--- EXERCISE GOAL ---
For the word "dynamics", state the number of lines in the data that contain it, and nothing else.

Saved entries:
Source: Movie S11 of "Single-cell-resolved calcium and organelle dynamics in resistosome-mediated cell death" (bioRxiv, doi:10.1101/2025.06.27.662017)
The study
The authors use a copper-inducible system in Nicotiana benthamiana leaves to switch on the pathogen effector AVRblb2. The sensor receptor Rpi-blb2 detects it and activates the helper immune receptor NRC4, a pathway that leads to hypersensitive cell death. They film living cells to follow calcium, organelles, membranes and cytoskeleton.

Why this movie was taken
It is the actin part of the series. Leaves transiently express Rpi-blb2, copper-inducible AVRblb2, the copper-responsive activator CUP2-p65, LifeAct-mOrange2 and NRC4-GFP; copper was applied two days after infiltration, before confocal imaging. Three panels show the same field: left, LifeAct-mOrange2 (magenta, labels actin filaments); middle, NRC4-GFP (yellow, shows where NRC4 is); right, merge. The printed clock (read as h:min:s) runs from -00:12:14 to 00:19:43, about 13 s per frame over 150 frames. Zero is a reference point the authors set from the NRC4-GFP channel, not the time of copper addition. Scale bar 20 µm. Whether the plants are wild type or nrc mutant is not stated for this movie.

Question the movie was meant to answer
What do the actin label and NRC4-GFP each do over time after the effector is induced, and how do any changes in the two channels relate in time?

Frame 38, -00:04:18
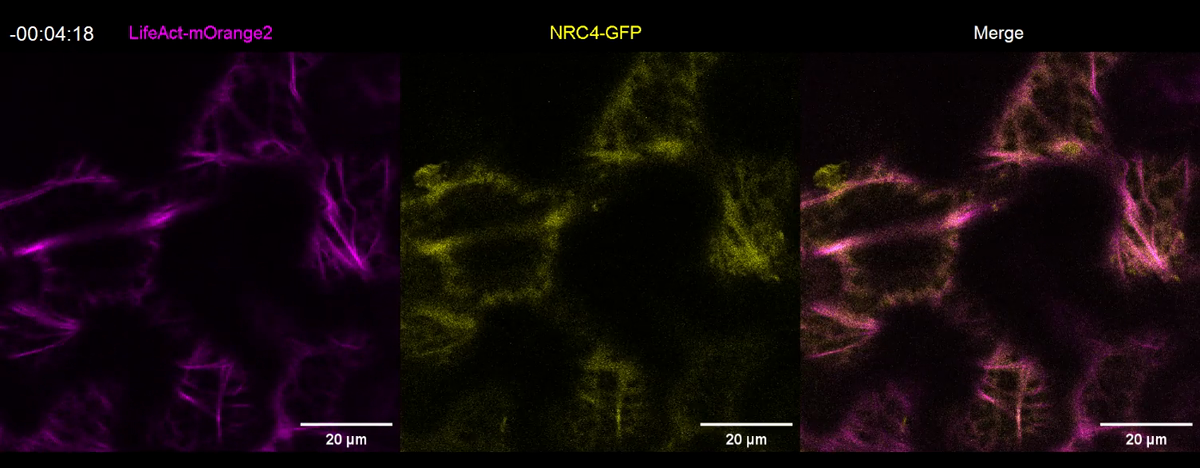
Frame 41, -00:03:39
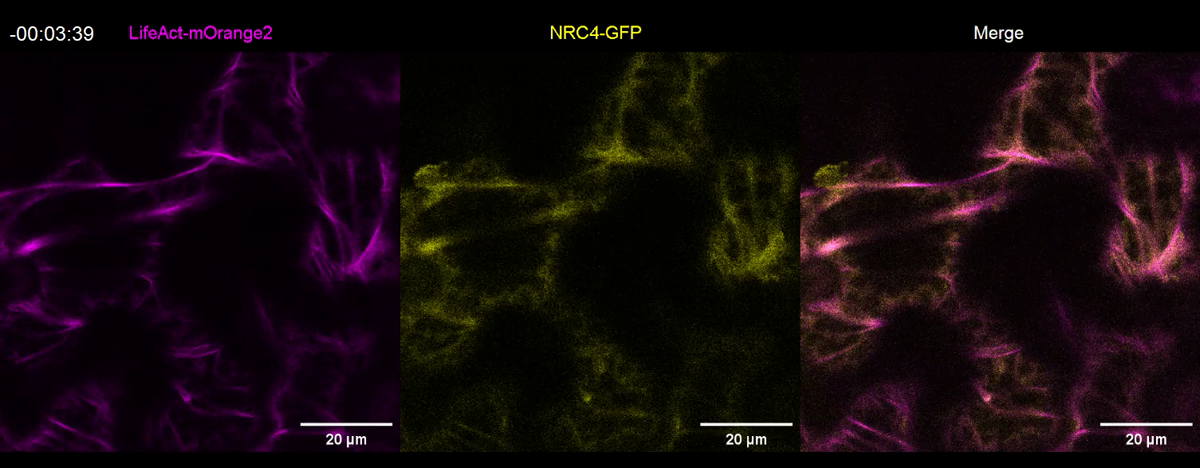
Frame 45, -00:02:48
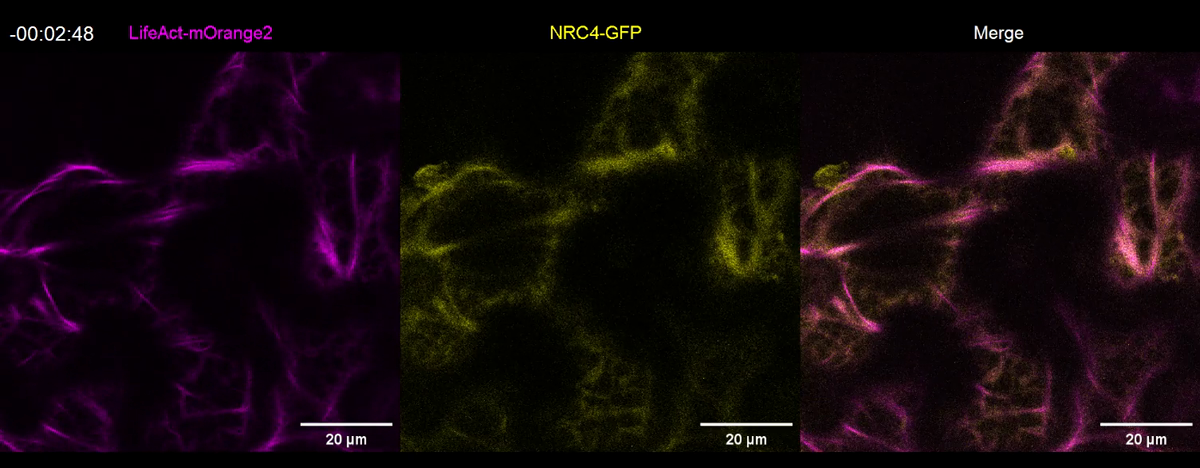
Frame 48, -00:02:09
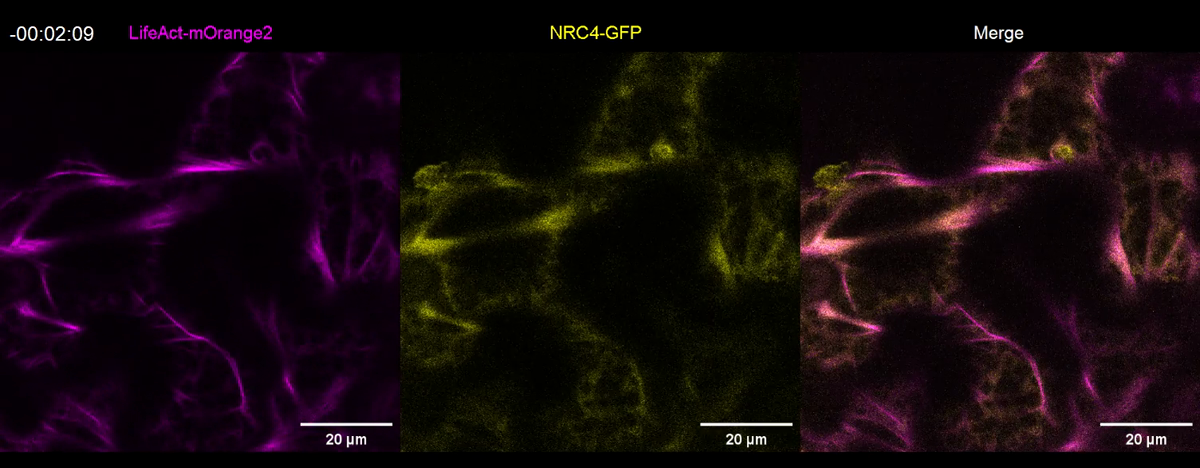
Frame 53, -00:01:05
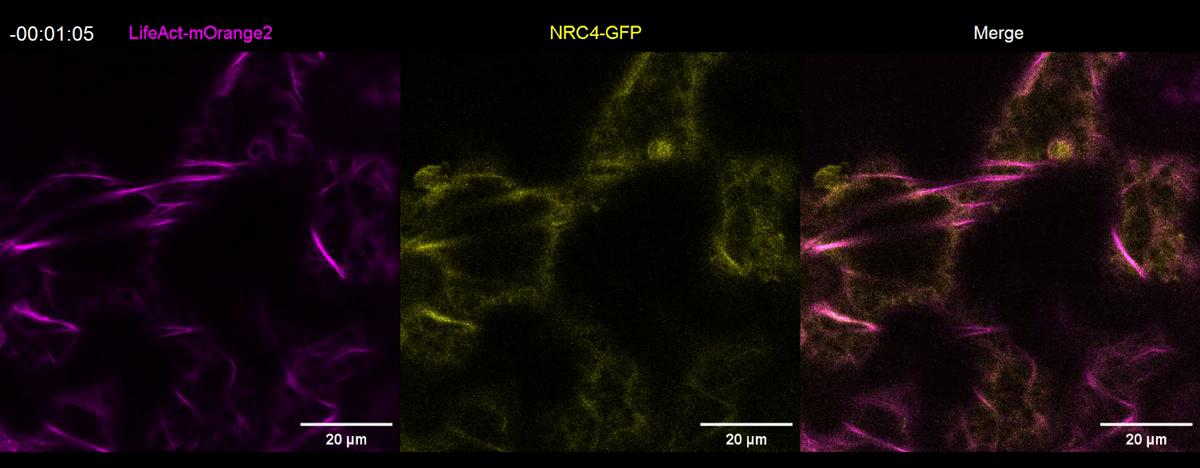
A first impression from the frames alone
Cytoplasm stops moving while actin cables are still whole. Seen: cables that had rearranged every 13 s become nearly identical between successive frames from about -01:31 (compare -01:18, -01:05 and -00:26), before they break up between about -00:39 and 00:25. The NRC4-poor neighbour keeps moving at first. Established: plant cytoplasmic streaming needs myosin and intact actin, and raised cytosolic calcium can stop it. Inference: motor function fails before the tracks do, perhaps through calcium entering via resistosomes too few or small to see. Filament arrest and later severing could then be two separate steps.

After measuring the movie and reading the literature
Cell contents freeze before their actin cables break
In one leaf cell starting immune cell death, the actin cables stop moving about one and a half minutes before they fall apart, as the authors already report, while a bordering area without visible immune clusters pauses for a few minutes and then moves again.

Before activation, actin cables in these leaf cells rearrange strongly between frames. The first reader said that this stops while the cables are still whole. In the one dying cell of the one actin movie, that holds: movement falls below half its usual level at -103 s in the upper and right lobes and later in the strands and lower lobes, and arrest precedes half-loss of filament alignment in 6 of 6 boxes, by about 90-127 s in the five with clear timing. Alignment is higher, not lower, just after arrest in all six. Two things narrow this. Bright-ridge strength had already slipped by 20% before or at arrest in two boxes, and under the strictest arrest rule two boxes become fully still only after alignment starts to fall. So visible cables outlast movement; whether finer actin does is unknown.

Arrest before puncta repeats for mitochondria in S9 and ER in S14, but not in S12's NRC4 signal, which is too noisy, and only as a trend in S5 and S6.

The observation is not new. The paper states the order, shows a kymograph of this movie with the arrest starred, and plots alignment. Its text gives 3-4 min; its kymograph and my measurement give about 1.7 min. By eye an NRC4 line is present by -77 to -51 s, so arrest leads visible NRC4 structure by less than the clock implies.

The cause is untested. Nothing in S11 reports calcium or myosin. The order speaks against disassembly as the cause, which the paper suggests. Calcium is plausible: signal rises as motion falls in part of S6, the paper reports that cytosol stays dynamic with NRC4-3A puncta, and calcium is reported to inhibit plant myosin. S5 was already slow before its peak, and energy loss or a gelled cytoplasm would look alike.

The part I did not find in print is the neighbour. It has no clear repeat in five other movies. In this field, two NRC4-poor boxes, possibly one cell, stop at -52 and -13 s and resume at +180 and +308 s without NRC4 puncta. The pause is deeper than any other ten-pair spell in the movie (0.18 against a minimum of 0.42). A reversible bystander arrest is possible, about 40%; chance or weak activation of the neighbour remain open.

Verdict: real and already reported; the causal argument and the recovering neighbour are what is left.

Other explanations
1. Cytoskeleton disassembly causes the arrest (the paper's suggestion). Against: anisotropy is raised, not lowered, just after arrest in 6 of 6 boxes. For: ridge strength fell early in 2 of 6, and fine filaments or turnover are below resolution. About 20%.
2. Energy failure: mitochondria stop and round up 2-3 min before puncta (paper text); ATP loss could lock motors. Not tested. About 15%.
3. Gelled cytoplasm or crosslinked actin: the NRC4 network blurs as motion stops (by eye). Not tested. About 15%.
4. Drift, repeated frames, dimming. Rejected in the released movie, except that raw drift was corrected by the authors. Under 2%.
5. Neighbour pause as a chance quiet spell: not matched elsewhere in this movie, but that is about 9 independent windows from one field. Focus: neighbour sharpness dips only modestly in the right box (0.207 to 0.141) and rises in the bottom-left, so a shared focus loss is unlikely. Another possibility is a neighbour with its own weak, sub-threshold activation. Together about 60%.

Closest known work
Nearest: the source preprint (opened): same movie, same order of arrest then loss of alignment. Left as new: lag measured box by box, the argument that this order speaks against disassembly as the cause, and the neighbour pause. PMC6471457 (opened, keyword passages): review; Ca2+ inhibits the 170 kDa plant myosin (cites Yokota 1999) and activates severing by villins and gelsolin-like proteins; supplies the mechanism, not in NLR cell death and not this order. Abstract openings only, not opened: PMC12310787 (metacaspase 5, microtubules, hypersensitive response), PMC13596920 (lidocaine reversibly slows Egeria streaming and disrupts F-actin), PMC13680970 (organelle movement in N. benthamiana). Nothing on a neighbour pausing beside a dying plant cell turned up, in openly licensed titles and abstracts only.

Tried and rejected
S12 NRC4 motion as an arrest test: no fall before puncta in the dying cell (0.43-0.54 up to zero), noise-dominated. S12 neighbour: slowest around zero (0.17-0.18) but dipped to about 0.2 earlier. S5 and S6 calcium against motion: mixed, boxes mix cells, colour maps read as summed brightness; S6 bottom box slows (0.14 to 0.08) and recovers, S6 right neighbour and S5 neighbours show no clear pause. S14 bottom strip: 0.14 to 0.016, back only to 0.05-0.07, cell identity unsure; S14 left area does not stop at zero (0.31-0.37); S14 right-edge box shows no pause. Drift and duplicates: none found. Ridge strength as a second integrity measure gave a mixed answer on onset.

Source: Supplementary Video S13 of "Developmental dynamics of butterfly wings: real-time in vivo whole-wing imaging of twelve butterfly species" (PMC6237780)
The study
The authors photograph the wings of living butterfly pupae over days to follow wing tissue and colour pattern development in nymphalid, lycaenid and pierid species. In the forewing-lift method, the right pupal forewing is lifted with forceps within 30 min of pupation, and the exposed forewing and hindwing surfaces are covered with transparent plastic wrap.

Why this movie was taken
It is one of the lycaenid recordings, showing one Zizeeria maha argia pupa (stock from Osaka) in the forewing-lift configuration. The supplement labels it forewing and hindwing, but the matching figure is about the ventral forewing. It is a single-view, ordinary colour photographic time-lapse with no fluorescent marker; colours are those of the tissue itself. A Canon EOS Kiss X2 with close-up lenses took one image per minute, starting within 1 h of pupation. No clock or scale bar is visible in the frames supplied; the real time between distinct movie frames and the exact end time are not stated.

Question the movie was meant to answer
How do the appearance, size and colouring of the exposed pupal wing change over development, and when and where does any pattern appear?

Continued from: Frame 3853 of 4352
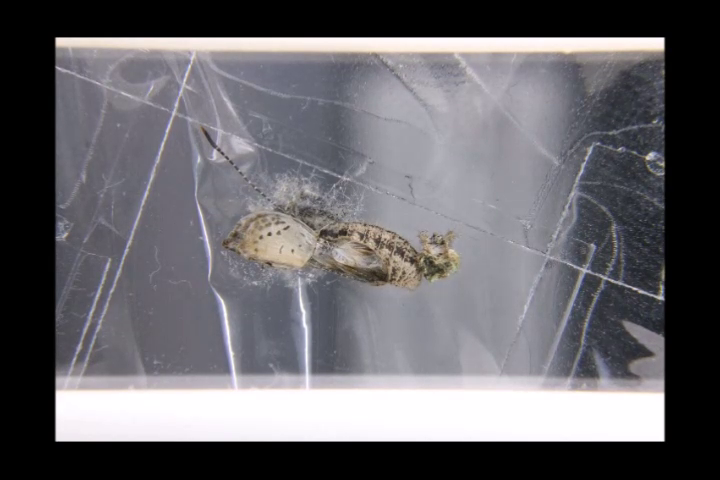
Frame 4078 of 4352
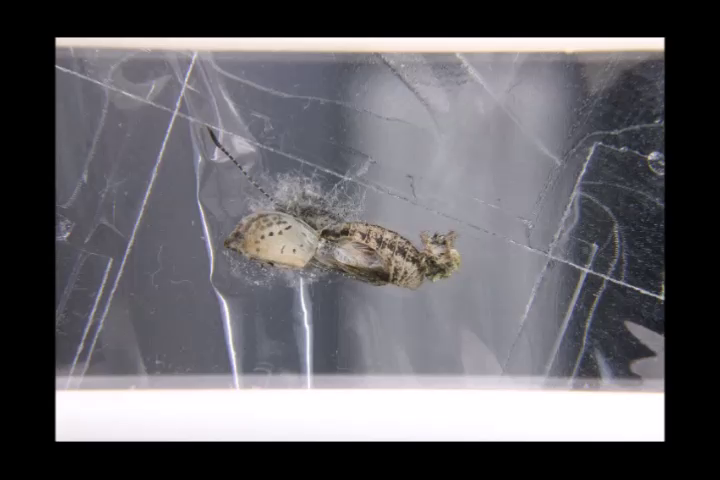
The butterfly makes no visible progress in emerging and is either quiescent, exhausted or dead. The antenna's banded shaft keeps its line, and the club looks only slightly more bowed, with its dark face still showing. A change this small and one-sided could be drying cuticle curling or a slip against the wrap, so it gives no good evidence of muscle activity and leaves my earlier case for a living animal resting on the previous swings. The animal's slight displacement is shared by the wrap and is not movement of its own.

The forewing's spots and cream ground persist unchanged, as expected of melanin and dry cuticle in finished scales, which need no living cells to hold their colour. The hindwing stays whitish and streaked, so its drying is probably complete. Neither wing expands. In butterflies generally, wing cuticle stiffens after emergence, so normal inflation is becoming less likely.

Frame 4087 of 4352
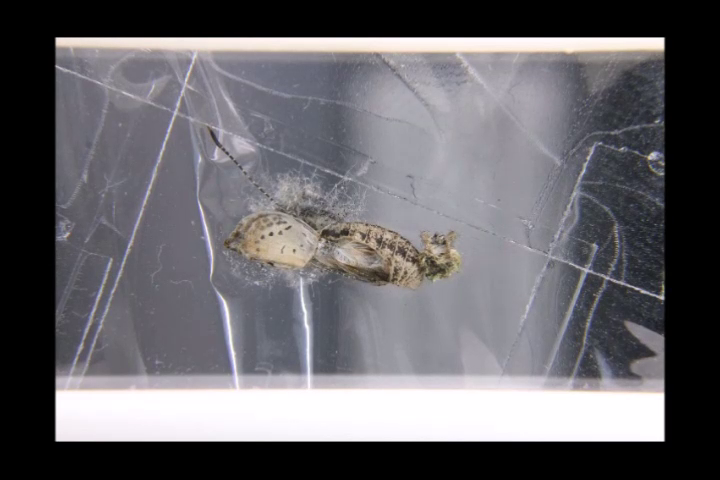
The butterfly stays stalled in partial emergence, and nothing on its wings visibly changes over this short interval. The forewing's spots and cream ground, and the whitish, streaked hindwing, look the same, and neither wing expands. The freed antenna keeps its line and its club still shows the dark face, so it gives no new sign of muscle activity.

The abdomen keeps its place relative to the forewing, so there is no sign of an abdominal contraction either. The scene brightens during the interval, as it does at a regular spacing through the recording, probably when room lights come on; the animal shows no visible response to it.

These frames do not settle whether the animal is resting, exhausted or dead. The finished pattern cannot help, because pigment and dry cuticle persist without living cells.

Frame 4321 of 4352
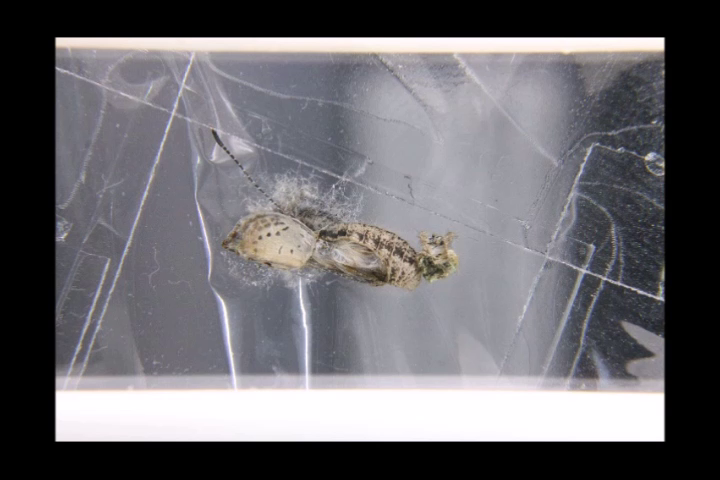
The butterfly is probably passively drying and settling, with no further progress in emerging. The freed antenna has moved slightly, its tip leaning less toward the forewing's free end and its club looking straighter and slimmer. The rest of the animal drifts a little the other way together with the wrap, so the antenna's shift is real relative to the body. It is small, slow, not followed by a return, and lacks the repeated swings seen earlier, so loss of water from the cuticle or slackening wrap explains it as well as a last muscle contraction.

The forewing, hindwing and abdomen move almost as one rigid piece, and the same slow to-and-fro drift has recurred throughout the recording, so it is a movement of the mount and not of the animal. The abdominal blotches keep their arrangement. The forewing keeps its cream ground and spots, the hindwing stays whitish and streaked, and neither expands. Normal inflation has probably failed, but stillness alone cannot establish death.

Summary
A pupal wing is a two-sheeted epithelial sac whose scale cells build cuticle and later make pigment. Times are frame numbers. At frame 1 the lifted forewing was translucent and unpatterned. By about 121 pupal cuticle had tanned into fixed mottling on the forewing and abdomen, a spot near the free end first. Both wings then slowly lost transparency. The forewing whitened, faster from about 2009 to 2368, probably as scale cells laid down colourless, light-scattering cuticle, and turned cream by 2881 while the abdomen went from green to tan. Between 2926 and 3358 the forewing warmed to amber, dark spots sharpened in place, and ground and body darkened while most spots were still forming. From 3358 the forewing ground paled again around persistent spots and the hindwing base whitened with it, probably as fluid gave way to air. An antenna broke free at about 3465 and swung repeatedly until about 3617. The outer hindwing whitened only near 3769–3833. Neither wing expanded by 4321, so emergence stalled.

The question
The movie answers most of this. For the ventral forewing the order is clear: translucent (1), mottled by pupal cuticle (121–1999), whitish to cream (2368–2926), then spotted. The first adult spot grows slowly from about 3000, toward the leading edge in the amber outer area; the rest of its arc and the isolated basal marks rise from about 3150 and are sharp by 3260. Fainter early marks could be hidden by mottling. The hindwing goes from green through whitish to dark and whitish again without clear spots, but much of it is covered. The forewing's outline stays the same from early to late, though without a scale bar small changes would be missed. No clock is shown, but scene brightness cycles every 480 frames, about 320 bright and 160 dim. If this is a 16 h light, 8 h dark day, as used elsewhere for this species (PMC2931505), one frame is 3 min: first spots come at a little over 6 days and emergence at 7.2 days, matching the usual pupal period of about 7 days (PMC2931505, PMC8320941).

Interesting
1. The forewing ground darkened as the spots formed, then paled while they stayed (3161–3457). Much of that darkening may have been wet, translucent scales over a dark background, not pigment. Another pupa of this species in the study paled in the same way before its case opened, so I am fairly confident. Polarised or spectral imaging, and wetting and redrying dissected wings, would separate pigment from scattering.

2. The hindwing whitened in two steps: its base together with the forewing (3377–3497), its outer part only at about 3769–3833. In the other pupa the exposed hindwing paled in one quick sweep before the case opened. Here the case may have broken before resorption was finished, leaving the rest to evaporate. The pause is clear but its cause is not. Fluorescent dye in the fluid, with humidity varied, could test this.

3. Forewing whitening reached the streaked region toward the tip late and incompletely (2368–2745) before that region yellowed, while the narrow tip stayed dark. Scales may mature from base to tip, or lifting may have delayed or damaged distal tissue; in the other lifted pupa the forewing stayed greyish green when its hindwing was already white, which favours some effect of lifting. My confidence is low to moderate. Staging scales by electron microscopy in lifted and unlifted wings would distinguish them.

--- SOLVED PROBLEM ---
2